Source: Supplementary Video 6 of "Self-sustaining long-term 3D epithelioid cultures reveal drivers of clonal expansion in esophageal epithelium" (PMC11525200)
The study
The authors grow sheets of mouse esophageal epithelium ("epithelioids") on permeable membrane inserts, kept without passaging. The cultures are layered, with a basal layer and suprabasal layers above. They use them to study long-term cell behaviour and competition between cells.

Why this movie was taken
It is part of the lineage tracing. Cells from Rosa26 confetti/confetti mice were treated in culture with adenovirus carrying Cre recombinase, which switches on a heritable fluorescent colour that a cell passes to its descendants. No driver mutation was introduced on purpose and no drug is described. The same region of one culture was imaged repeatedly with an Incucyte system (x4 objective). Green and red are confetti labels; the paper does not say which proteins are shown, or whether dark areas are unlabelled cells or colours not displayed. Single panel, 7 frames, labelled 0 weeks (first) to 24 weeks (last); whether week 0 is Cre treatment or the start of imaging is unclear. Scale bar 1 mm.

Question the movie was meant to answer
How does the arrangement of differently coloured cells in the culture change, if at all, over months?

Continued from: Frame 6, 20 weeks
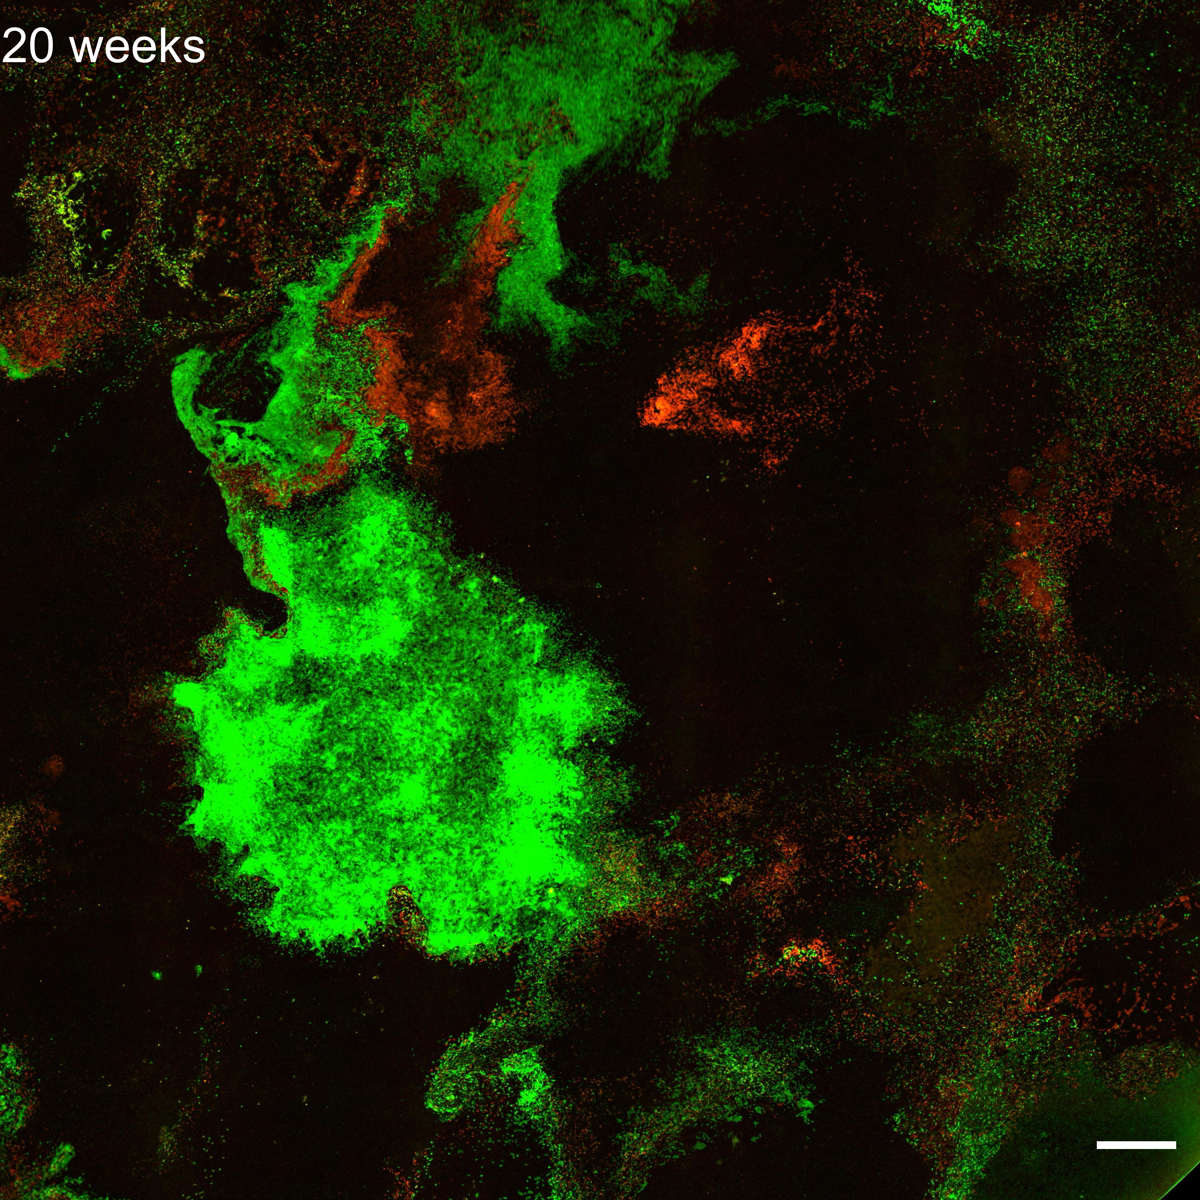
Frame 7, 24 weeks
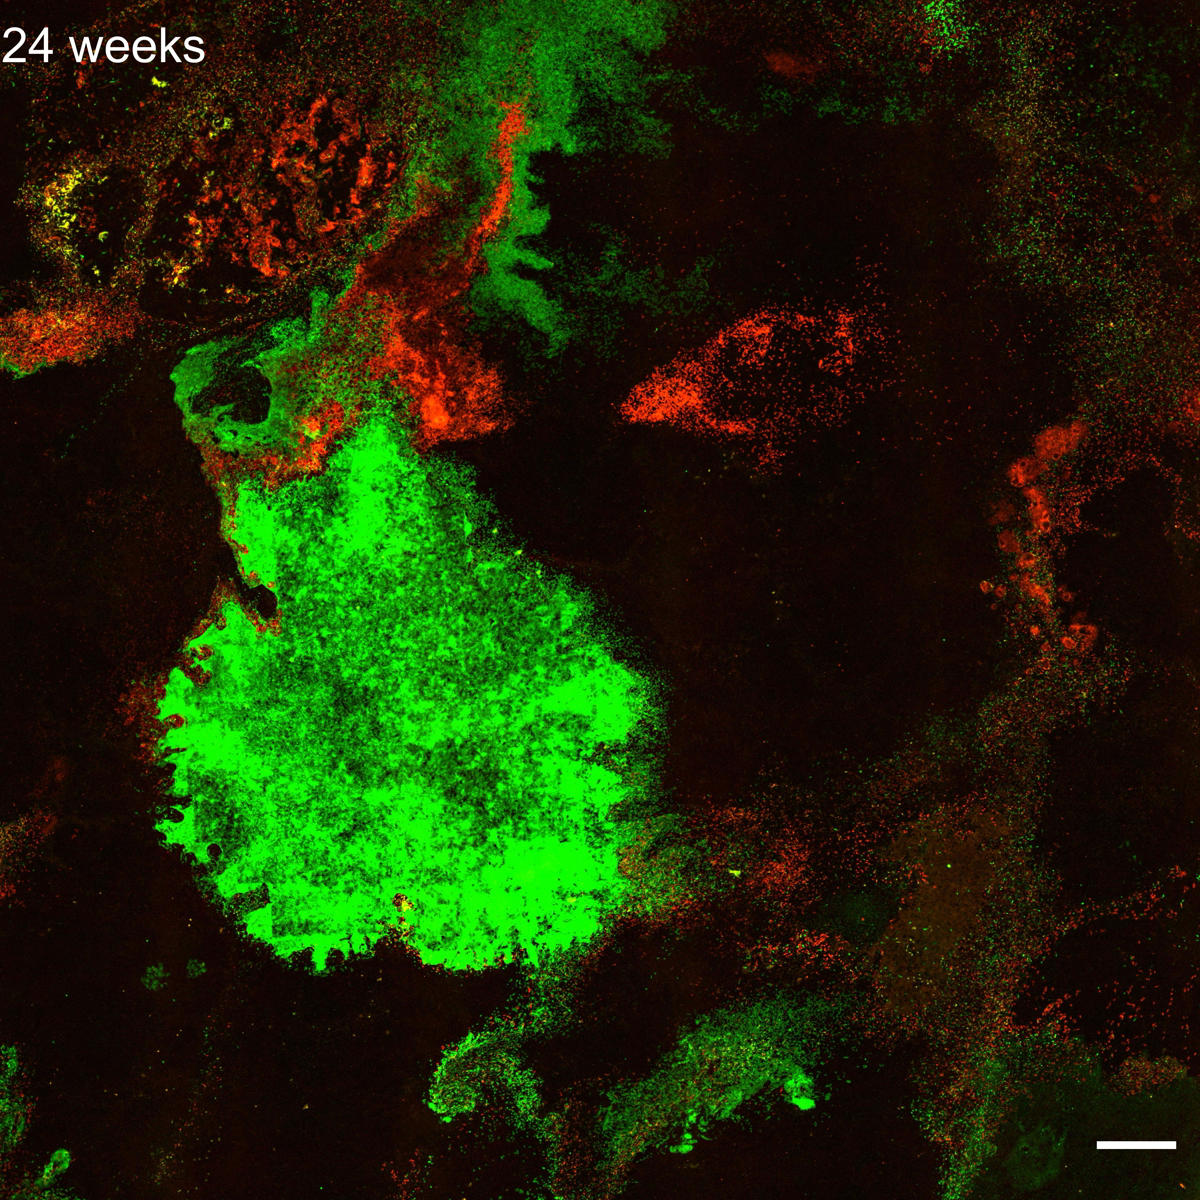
The dominant lineage is still gaining ground, but its front is now slowing: the territory has grown from about 5.9 by 6.2 mm to 6.4 by 7.4 mm, roughly 1.3-fold in area, to 31 mm². Its margins advanced only about 0.4 mm per side on average, half the previous rate, which weakens my constant-speed idea. Its neighbours may now be fitter or more compressed, or its own advantage may be fading.

It gained most toward the upper cluster, while its left and lower margins moved little and broke into short lobes around bays, some holding other-label cells. Such interlocking suggests local resistance, with the lower notch shrinking as the lobes close around it. The opposite side still looks infiltrative.

Other lineages also win locally. In the upper cluster, other-label cells occupy former same-label ground. Beyond it, faint clumps of the other label already there at week 20 have become brighter and more extensive; that label is displayed more brightly overall now, but these clumps gained more than its other patches did. The territory above has lost ground to the dark region along a lobed edge, about 1 mm in places, supporting a competitive, undisplayed population there. After 24 weeks, the sheet remains a dynamic, unevenly contested mosaic.

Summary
The epithelioid is a self-renewing keratinocyte sheet in which dividing basal cells compete for limited area while differentiated progeny leave. Each confetti label is inherited, so the changing mosaic records which lineages persist.

At 0 weeks the labels were finely intermingled. By 4 weeks they had coarsened into patches and streaks, and by 8 weeks into fewer territories, strands and spirals, probably through clone loss, growth, like-label merging and collective flow. Between 8 and 16 weeks most scattered labelled cells disappeared from central areas that became largely dark, probably occupied by undisplayed lineages, while peripheral mixed regions kept most of theirs. One compact patch apparently became a territory of about 6 mm² at 12 weeks, 12 at 16, 24 at 20 and 31 at 24, so it nearly doubled in each of two intervals and slowed at the end. Such uneven growth fits an advantage better than equal competition alone, but its cause is unseen; merging with visible same-label ground explains only about a tenth of the gain after 12 weeks, though it may have mattered more before. Other territories shifted, fragmented, were invaded or, like the large dim one, grew and then lost ground, and some regions stayed finely mixed throughout.

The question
Yes, the arrangement changes profoundly: a fine mosaic becomes a few large territories, broad dark regions and residual mixed zones. The movie answers this descriptive question clearly. The 0 and 8 week frames show the early coarsening, 8 and 12 the major restructuring, and 12 to 24 the continued expansion of one territory alongside local losses and gains.

It answers only partly why this happens. Four-week gaps make some patch identities uncertain, same-label patches can fuse, and dark areas are ambiguous. Division, differentiation and shedding were not resolved, and one region of one culture cannot separate drift, selection and flow or show how typical this outcome is.

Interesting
1. Spirals and thin strands are prominent at 8 and 12 weeks but rare by 20 and 24. The sheet may flow early and become less mobile later, though replacement could also erase spirals. Moderate confidence in the pattern, low in the cause. Hourly tracking of nuclei at several culture ages would test it.

2. The dominant territory has a lobed, slow margin on one side and a diffuse, advancing margin on the other at 24 weeks. Its neighbours may differ in competitiveness, adhesion or stiffness. Fairly confident in the asymmetry. Imaging all confetti labels, sequencing microdissected cells from each border and remixing isolated lineages would test this.

3. An isolated other-label patch, compact with scattered cells at 12 weeks, looks like an open ring around a sparse interior by 24, while the area it spans roughly doubled. An undisplayed lineage may be expanding inside it, or central labelled cells may have differentiated away. Low confidence. Confocal stacks with all labels, basal markers and EdU would distinguish these.

::::::::::

### Task goal:
Please return all lines in the material above that include the word "esophageal".

### Task response:
Source: Supplementary Video 6 of "Self-sustaining long-term 3D epithelioid cultures reveal drivers of clonal expansion in esophageal epithelium" (PMC11525200)
The authors grow sheets of mouse esophageal epithelium ("epithelioids") on permeable membrane inserts, kept without passaging. The cultures are layered, with a basal layer and suprabasal layers above. They use them to study long-term cell behaviour and competition between cells.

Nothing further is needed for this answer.